Nous sommes membre d'une asso non-sco et mes enfants voient leurs nombreux amis plusieurs fois dans la semaine. Ils ont pu créer de véritables amitiés! Ce qui n'était pas mon cas quand j'étais à l'école!
Chloé
@Chloé : "L'entre-soi est-il un risque de l'école à la maison, avec toute l'ignorance et les préjugés qui lui sont inhérents "...bien entendu que ce risque demeure! Dire le contraire serait malhonnête. La question est: est-ce gênant? et pour ma réponse pour faire court: au niveau du primaire, je pense et j'observe que l'isolement et l'entre-soi (suivant tous les critères mentionnés dans le billet et les commentaires comme fratrie ou pas, campagne ou ville etc...) ne sont pas un problème ; cela le devient au collège et encore plus au lycée.
Effectivement, l'IEF ne signifie pas forcément 0 amitié, ni l'école forcément une foule de chouettes amitiés (Ado, je n'ai pas su me faire d'amies au collège... car je n'en maîtrisais aucun code) mais il y a un risque / une absence d'opportunité.
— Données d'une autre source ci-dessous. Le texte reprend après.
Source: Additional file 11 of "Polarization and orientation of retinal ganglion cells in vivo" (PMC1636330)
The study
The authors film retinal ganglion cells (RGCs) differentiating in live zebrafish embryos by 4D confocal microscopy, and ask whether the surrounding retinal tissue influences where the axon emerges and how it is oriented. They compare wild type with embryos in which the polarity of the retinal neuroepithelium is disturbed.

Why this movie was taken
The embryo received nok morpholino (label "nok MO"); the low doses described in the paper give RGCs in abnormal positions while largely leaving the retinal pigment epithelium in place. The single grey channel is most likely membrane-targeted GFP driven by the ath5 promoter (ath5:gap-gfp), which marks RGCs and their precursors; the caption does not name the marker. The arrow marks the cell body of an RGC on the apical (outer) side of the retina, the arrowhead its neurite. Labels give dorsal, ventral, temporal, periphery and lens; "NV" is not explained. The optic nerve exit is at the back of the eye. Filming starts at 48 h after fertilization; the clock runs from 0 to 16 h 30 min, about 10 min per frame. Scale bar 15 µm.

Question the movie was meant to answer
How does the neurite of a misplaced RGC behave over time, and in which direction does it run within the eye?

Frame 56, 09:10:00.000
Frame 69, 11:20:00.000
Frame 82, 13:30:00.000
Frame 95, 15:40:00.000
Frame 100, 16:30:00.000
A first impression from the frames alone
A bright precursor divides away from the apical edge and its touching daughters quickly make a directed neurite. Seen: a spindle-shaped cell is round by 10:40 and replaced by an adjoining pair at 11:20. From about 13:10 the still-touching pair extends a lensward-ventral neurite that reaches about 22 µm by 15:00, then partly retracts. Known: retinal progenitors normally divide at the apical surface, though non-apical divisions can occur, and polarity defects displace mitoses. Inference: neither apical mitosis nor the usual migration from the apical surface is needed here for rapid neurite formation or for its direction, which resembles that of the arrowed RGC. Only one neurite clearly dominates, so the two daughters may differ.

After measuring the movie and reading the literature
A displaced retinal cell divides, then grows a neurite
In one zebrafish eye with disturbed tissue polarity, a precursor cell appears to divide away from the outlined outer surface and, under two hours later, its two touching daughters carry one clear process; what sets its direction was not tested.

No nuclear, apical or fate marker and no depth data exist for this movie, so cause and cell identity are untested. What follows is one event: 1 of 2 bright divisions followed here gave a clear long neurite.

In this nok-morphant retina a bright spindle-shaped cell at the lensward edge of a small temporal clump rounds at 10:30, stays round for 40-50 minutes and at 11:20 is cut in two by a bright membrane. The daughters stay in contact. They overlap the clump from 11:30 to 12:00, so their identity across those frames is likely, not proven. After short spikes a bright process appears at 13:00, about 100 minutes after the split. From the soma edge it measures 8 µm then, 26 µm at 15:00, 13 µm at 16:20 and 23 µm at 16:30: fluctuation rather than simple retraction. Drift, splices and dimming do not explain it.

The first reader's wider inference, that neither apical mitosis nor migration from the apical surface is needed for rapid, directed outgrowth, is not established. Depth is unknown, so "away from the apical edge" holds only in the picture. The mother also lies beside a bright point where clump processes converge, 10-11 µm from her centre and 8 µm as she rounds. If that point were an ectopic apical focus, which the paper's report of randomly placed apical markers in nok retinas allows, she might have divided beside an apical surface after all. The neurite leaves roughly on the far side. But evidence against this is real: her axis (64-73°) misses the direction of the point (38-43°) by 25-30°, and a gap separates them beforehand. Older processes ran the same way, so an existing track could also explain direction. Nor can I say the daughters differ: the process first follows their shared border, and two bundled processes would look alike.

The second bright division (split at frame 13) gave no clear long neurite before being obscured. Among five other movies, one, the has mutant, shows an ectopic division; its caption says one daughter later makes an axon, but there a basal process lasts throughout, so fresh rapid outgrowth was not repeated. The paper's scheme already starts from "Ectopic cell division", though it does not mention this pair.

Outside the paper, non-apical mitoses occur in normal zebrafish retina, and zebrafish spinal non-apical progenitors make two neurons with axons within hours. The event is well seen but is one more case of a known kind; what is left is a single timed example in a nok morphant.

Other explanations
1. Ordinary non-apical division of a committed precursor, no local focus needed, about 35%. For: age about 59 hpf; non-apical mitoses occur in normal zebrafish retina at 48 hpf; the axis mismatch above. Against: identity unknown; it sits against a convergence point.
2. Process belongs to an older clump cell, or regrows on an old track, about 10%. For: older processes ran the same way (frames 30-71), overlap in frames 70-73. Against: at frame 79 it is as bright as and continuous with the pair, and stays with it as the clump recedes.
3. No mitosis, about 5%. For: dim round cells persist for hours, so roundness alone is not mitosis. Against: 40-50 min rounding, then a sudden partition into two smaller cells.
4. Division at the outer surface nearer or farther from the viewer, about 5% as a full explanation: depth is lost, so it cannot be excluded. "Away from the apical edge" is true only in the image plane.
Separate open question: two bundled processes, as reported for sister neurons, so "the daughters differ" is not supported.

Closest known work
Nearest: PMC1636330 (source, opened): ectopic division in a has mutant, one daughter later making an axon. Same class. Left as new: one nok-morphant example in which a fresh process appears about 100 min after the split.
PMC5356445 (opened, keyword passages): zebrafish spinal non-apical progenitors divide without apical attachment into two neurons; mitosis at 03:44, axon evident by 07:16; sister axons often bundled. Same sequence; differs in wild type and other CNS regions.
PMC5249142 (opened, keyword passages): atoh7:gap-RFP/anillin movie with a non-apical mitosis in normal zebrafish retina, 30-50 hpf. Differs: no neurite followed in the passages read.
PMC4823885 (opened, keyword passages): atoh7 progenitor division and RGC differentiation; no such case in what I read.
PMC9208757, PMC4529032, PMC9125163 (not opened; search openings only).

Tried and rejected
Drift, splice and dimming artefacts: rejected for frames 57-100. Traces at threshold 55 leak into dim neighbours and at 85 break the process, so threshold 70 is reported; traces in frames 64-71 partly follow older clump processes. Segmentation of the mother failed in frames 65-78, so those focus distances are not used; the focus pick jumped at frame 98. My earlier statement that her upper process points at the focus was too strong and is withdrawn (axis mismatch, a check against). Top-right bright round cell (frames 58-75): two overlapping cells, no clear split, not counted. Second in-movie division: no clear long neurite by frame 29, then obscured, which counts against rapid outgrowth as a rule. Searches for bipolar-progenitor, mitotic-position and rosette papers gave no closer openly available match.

Poser les choses ainsi est vraiment précieux, et ensuite, à nous de voir ce que notre contexte implique à ce niveau, et ce que nos possibilités nous permettent de mettre en place pour aller dans le sens que nous souhaitons. Dans un cas la combinaison environnement + ressources à disposition (en prenant en compte l'envie de les mobiliser - car comme vous le dites, la ressource "temps" étant finie, la manière de l'allouer doit être mûrement réfléchie) fera pencher la balance dans un sens, dans d'autres cas la décision sera autre. L'important étant d'avoir pu prendre une décision sans "oublier" un aspect aussi important !
Depuis mon retour au travail et le déménagement, nous ne connaissons même pas nos voisins!Affligeant, je sais. Car à courir entre le travail, les devoirs, les rendez-vous, l'entretien de la maison, nous n'avons plus de temps pour partager des moments conviviaux à l'extérieur de la familleou pour inviter les copains et copines. Mes enfants en sont navrés. Pour moi, c'est un lourd inconvénient du travail! Certes mes filles ont des copines au collège. Mais elles ne les garderont pas. Après un énième déménagement. Nous rencontrons de belles personnes mais souvent la distance détend les liens de copinage.
Par contre, les amies de scoutisme traverseront nos multiples déménagements car elles sont élevées dans les mêmes valeurs, qu'elles partagent des expériences fortes ensemble (les rondes de nuit, les attaques de camp, les veillées, les longues marches en autonomie en aidant les plus faibles, en décidant du chemin à prendre). Ces amies que mes filles retrouvent par delà les années à chaque vacances scolaires pendant 5 jours intenses qui voient émerger de belles amitiés.
Je pense que c'est plus dans le cercle des voisins, des enfants des amis des parents, du scoutisme que se pérennisent les amitiés sincères.